**INSTRUCTIONS TO FOLLOW:**
Going down the listing below, print exactly each line from the one with "The authors examine" up to and including the one with "Why this movie was taken", and skip the rest.

**RECORDS SHOWN:**
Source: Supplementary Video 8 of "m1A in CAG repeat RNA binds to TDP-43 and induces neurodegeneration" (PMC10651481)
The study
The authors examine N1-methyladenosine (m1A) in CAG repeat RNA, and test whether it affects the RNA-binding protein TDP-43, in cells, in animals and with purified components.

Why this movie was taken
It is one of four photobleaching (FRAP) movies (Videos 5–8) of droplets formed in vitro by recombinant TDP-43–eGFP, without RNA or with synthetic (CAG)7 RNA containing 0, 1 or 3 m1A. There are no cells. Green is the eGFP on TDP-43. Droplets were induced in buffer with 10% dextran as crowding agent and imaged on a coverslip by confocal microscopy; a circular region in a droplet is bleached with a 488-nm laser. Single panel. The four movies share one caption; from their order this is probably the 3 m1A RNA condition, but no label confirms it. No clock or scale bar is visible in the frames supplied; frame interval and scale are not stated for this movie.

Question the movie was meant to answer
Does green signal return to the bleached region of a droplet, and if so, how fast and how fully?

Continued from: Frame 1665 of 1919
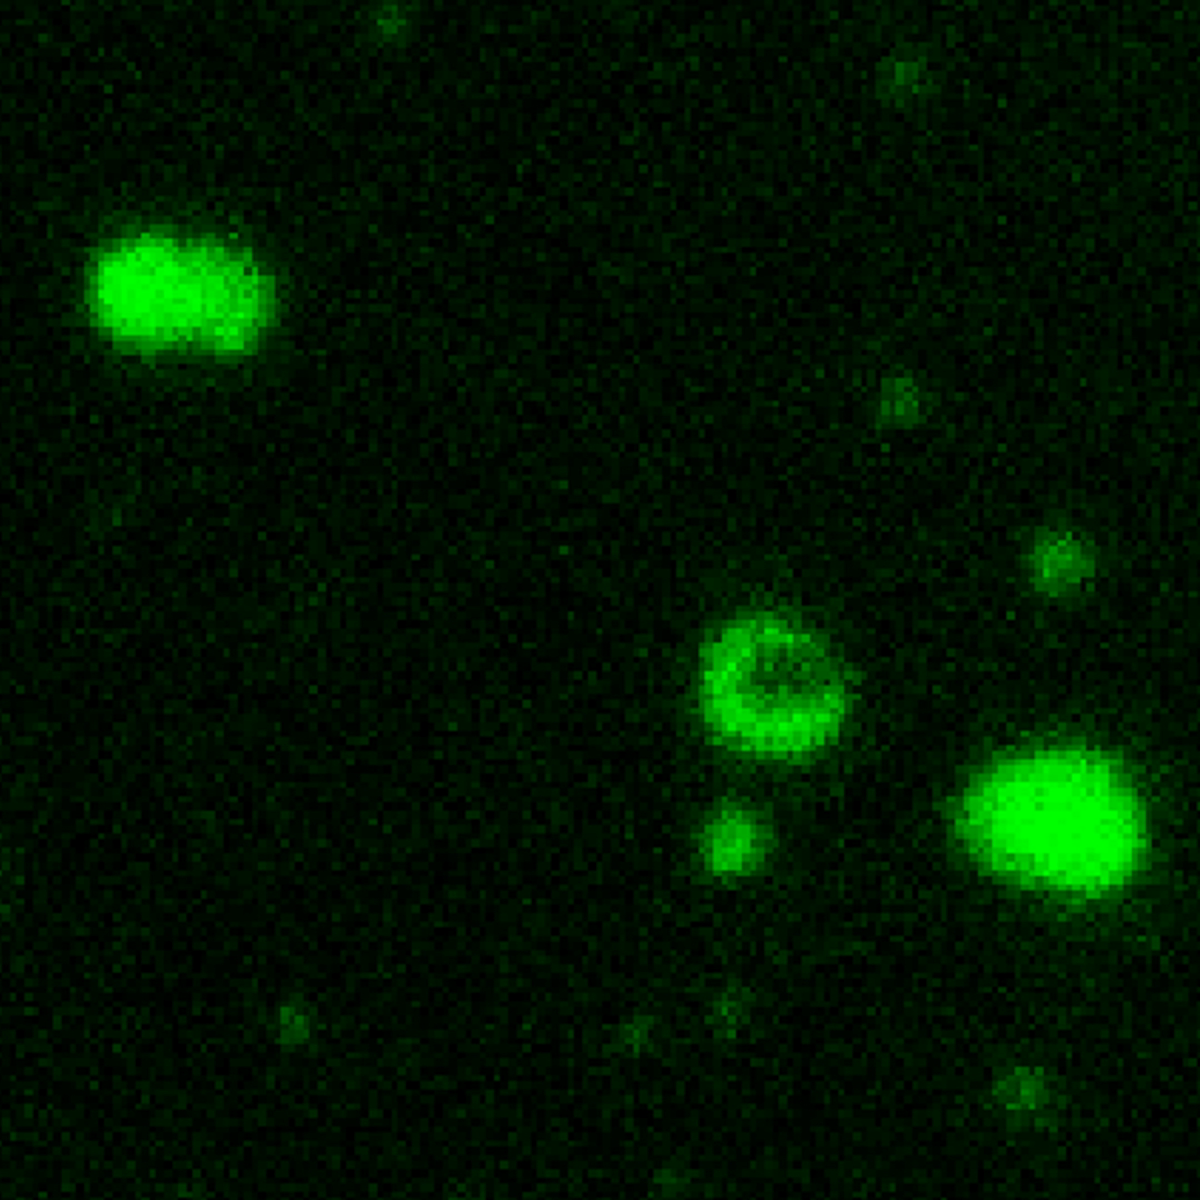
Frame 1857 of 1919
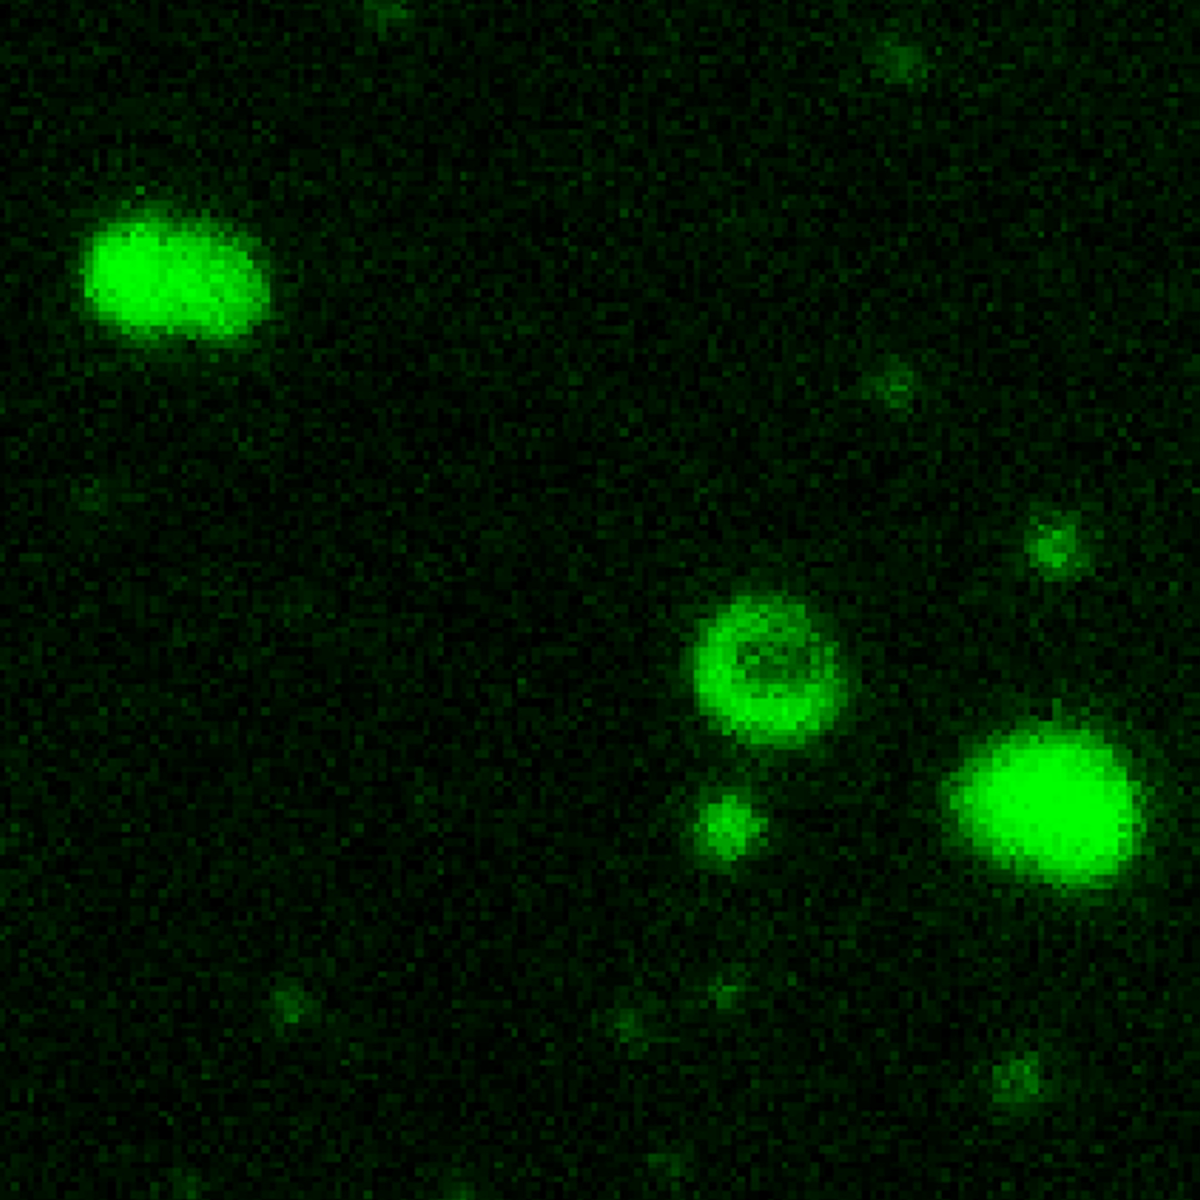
TDP-43 in the central droplet remains incompletely mixed at the last exposure, although a small mobile fraction may be entering the dark core. The core looks smaller, as the thick side of the rim reaches further inward, but the weak side is no brighter and the core still opens toward it. The core is nearly a fifth brighter than at the start of the interval, almost all of it in the final image. Much of this is shared: the small unbleached droplets and the unsaturated edge of the large neighbour also brightened, by roughly a tenth or less, while the large neighbour's centre is too bright in the image to show a gain. What is left, from about 39% to 43% of the thick side's brightness, could be unbleached TDP-43 diffusing in from the rim, but it rests on one exposure.

The off-centre core and weaker side survive, so if this is a bleached spot, recovery is slow and slight. Long-lived TDP-43–TDP-43 or TDP-43–RNA contacts probably hold most of the protein. Without a pre-bleach frame a protein-poor vacuole is not strictly excluded, and one movie cannot show what m1A contributes.

The two-lobed droplet's notch is fainter and its outline slightly shorter, but it is still about one and a half times as long as wide, so it has not clearly relaxed.

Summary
TDP-43–eGFP condenses without cells into protein-rich droplets. In other work, weak contacts between disordered C-terminal domains drive this, chains of N-terminal domains strengthen it [PMC5830921], and RNA bound by the RRM domains tunes it. RNA here is probably triply m1A-modified, but no label confirms it. Bleached eGFP stays dark, so signal returns only as unbleached TDP-43 moves in, which reports how long contacts last.

At frame 1 the central droplet already had a dark, off-centre core at about 32% of the brightness of the thick side of its rim. The core stayed at 30–36% through frame 1089 (57%), and apparent closures around frames 321–385 and 1217–1281 reopened. From 1409 to 1665 (87%) it gained about a fifth while unbleached small droplets did not, and the last five of 30 exposures average 39%. TDP-43 therefore probably exchanges slowly, with a small mobile fraction and most molecules held by long-lived contacts. All droplets dimmed until about frame 600 and then brightened together, probably from focus or detected light. The two-lobed neighbour never rounded up, and no droplets fused. Collective shifts were drift.

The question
Some signal probably returns, but very little. Between the first and last five exposures the core closed roughly a tenth of its gap to the thick side of the rim (32% to 39%), mostly after frame 1409. The brighter look of frame 1857 is partly shared by unbleached droplets; the large neighbour is saturated and cannot serve as a reference. In Videos 5–7 the dim part of the bleached droplet became about three to five times brighter and nearly filled within 16–23 exposures, whereas here the core gained at most a third in 30. This is the least recovery of the four, in line with a commentary on the study, which describes m1A promoting gel-like TDP-43 [PMC11745451]. It is one droplet per condition, with different bleach shapes and unknown exposure intervals, so no rate follows and the effect cannot be assigned to m1A from the movies alone. A vacuole is unlikely, but no pre-bleach frame excludes it.

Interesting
1. The two-lobed droplet stayed about 1.5–1.6 times as long as wide from frame 1 to 1857. It may be arrested fusion of stiff droplets, or pinned by the glass. I am confident of the shape but not the cause. Passivated coverslips, or optical tweezers measuring fusion time with each RNA, would separate these.

2. The central droplet's rim was dimmer than the large neighbours from frame 1. Mobile TDP-43 may have passed through the beam during bleaching, the laser may have spread beyond its target, or this droplet may simply be thinner. My confidence in any one cause is low. Pre-bleach z-stacks and whole-droplet versus partial bleaching would distinguish them.

3. The small droplet beside the central one persisted without visible shrinkage or fusion. Slow exchange through the dilute phase could suppress coarsening, but the movie may be too short; confidence is low. Hours-long imaging of droplet sizes, and mixing droplets carrying two differently labelled TDP-43 proteins, would test this.

**SOLUTION FOR THIS TASK:**
The authors examine N1-methyladenosine (m1A) in CAG repeat RNA, and test whether it affects the RNA-binding protein TDP-43, in cells, in animals and with purified components.

Why this movie was taken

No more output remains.